Data provided:
○ ○ ○

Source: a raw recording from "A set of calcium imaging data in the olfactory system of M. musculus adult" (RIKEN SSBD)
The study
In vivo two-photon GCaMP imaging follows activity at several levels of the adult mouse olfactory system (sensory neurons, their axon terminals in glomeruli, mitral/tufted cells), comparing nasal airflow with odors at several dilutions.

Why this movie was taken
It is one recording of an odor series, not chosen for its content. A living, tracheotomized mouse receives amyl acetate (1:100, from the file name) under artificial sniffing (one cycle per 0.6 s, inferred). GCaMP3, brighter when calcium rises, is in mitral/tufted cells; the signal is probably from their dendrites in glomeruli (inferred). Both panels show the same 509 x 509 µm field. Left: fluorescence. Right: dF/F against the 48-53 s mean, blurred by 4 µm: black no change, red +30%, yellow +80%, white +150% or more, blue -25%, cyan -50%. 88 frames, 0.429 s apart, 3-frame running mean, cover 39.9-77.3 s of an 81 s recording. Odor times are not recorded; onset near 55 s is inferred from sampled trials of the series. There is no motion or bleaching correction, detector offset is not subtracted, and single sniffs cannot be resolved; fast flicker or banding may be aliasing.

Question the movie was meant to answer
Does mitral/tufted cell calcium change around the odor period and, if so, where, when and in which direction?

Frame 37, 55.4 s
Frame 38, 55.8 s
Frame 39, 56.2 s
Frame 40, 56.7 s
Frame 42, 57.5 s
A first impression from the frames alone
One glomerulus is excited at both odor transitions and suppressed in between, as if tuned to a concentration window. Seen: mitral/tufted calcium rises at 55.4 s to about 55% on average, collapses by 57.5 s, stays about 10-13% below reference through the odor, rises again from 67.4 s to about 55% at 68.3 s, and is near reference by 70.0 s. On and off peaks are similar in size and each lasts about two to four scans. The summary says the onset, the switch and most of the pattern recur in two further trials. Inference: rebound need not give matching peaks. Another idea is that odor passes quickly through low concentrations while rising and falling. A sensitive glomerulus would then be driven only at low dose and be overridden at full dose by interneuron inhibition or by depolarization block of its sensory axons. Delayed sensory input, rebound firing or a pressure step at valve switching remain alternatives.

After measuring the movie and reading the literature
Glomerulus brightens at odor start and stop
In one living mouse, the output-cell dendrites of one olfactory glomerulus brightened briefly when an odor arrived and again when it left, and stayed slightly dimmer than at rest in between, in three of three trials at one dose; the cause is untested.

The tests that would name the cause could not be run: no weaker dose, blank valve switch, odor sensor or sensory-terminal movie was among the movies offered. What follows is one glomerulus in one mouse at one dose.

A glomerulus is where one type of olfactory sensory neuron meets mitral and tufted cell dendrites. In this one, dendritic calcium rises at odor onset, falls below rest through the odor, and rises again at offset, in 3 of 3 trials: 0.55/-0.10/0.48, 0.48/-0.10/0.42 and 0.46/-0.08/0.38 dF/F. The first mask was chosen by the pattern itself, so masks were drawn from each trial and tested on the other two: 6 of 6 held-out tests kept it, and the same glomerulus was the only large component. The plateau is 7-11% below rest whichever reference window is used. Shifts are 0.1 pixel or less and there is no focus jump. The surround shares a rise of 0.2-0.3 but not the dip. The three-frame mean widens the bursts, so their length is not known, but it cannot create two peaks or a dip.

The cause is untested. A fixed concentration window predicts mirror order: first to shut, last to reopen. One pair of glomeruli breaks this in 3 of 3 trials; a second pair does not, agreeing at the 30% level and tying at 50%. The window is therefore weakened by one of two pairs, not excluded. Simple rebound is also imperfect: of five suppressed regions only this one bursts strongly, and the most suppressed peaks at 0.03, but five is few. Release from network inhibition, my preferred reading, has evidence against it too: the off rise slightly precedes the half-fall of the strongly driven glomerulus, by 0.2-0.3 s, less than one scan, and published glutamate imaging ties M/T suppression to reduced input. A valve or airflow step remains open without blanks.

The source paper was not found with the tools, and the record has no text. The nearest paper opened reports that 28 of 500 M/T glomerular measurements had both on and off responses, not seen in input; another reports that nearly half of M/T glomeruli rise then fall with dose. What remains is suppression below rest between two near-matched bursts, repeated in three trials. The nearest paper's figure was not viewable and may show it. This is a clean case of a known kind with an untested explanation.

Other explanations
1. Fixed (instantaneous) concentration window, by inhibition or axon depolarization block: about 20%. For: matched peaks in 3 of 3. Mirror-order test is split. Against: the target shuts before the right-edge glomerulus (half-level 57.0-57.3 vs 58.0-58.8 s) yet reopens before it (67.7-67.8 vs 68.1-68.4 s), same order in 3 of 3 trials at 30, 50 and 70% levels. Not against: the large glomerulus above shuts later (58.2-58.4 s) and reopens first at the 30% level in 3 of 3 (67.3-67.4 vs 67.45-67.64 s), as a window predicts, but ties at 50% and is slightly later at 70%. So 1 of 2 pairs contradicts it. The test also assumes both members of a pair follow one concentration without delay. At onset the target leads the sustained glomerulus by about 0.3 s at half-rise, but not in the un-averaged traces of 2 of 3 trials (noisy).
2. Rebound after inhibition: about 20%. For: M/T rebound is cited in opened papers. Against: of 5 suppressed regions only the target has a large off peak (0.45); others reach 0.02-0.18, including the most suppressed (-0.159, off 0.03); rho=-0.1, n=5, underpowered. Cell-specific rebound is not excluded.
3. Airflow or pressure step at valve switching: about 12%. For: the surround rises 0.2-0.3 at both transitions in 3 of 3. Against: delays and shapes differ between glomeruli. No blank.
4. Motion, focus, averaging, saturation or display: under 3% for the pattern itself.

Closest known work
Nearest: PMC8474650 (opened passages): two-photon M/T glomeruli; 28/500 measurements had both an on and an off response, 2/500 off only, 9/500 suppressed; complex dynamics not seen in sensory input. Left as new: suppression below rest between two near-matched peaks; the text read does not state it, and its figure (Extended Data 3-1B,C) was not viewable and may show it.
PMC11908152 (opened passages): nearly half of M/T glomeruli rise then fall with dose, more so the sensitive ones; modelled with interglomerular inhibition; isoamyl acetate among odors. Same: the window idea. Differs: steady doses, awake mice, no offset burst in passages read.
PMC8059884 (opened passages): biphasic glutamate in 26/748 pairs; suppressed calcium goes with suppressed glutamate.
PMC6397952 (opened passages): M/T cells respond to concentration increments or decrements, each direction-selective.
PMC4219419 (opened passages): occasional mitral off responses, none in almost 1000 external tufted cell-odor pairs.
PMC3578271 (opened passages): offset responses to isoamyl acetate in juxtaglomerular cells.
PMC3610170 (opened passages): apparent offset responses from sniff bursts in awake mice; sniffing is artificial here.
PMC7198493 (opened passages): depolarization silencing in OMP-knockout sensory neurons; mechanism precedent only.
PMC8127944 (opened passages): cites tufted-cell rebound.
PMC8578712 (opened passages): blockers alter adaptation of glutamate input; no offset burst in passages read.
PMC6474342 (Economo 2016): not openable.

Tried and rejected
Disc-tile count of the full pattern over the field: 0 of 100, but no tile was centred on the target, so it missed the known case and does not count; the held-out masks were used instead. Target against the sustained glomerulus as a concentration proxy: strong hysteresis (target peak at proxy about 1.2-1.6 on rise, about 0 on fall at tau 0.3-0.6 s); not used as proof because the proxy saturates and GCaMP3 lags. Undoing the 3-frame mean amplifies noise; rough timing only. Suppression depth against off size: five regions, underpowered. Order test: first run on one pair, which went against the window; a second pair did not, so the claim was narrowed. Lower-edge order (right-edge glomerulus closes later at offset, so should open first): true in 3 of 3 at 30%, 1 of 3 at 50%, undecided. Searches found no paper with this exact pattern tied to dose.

○ ○ ○

Where the string "adult" occurs in a line of the listing, copy the line.

Source: a raw recording from "A set of calcium imaging data in the olfactory system of M. musculus adult" (RIKEN SSBD)
In vivo two-photon GCaMP imaging follows activity at several levels of the adult mouse olfactory system (sensory neurons, their axon terminals in glomeruli, mitral/tufted cells), comparing nasal airflow with odors at several dilutions.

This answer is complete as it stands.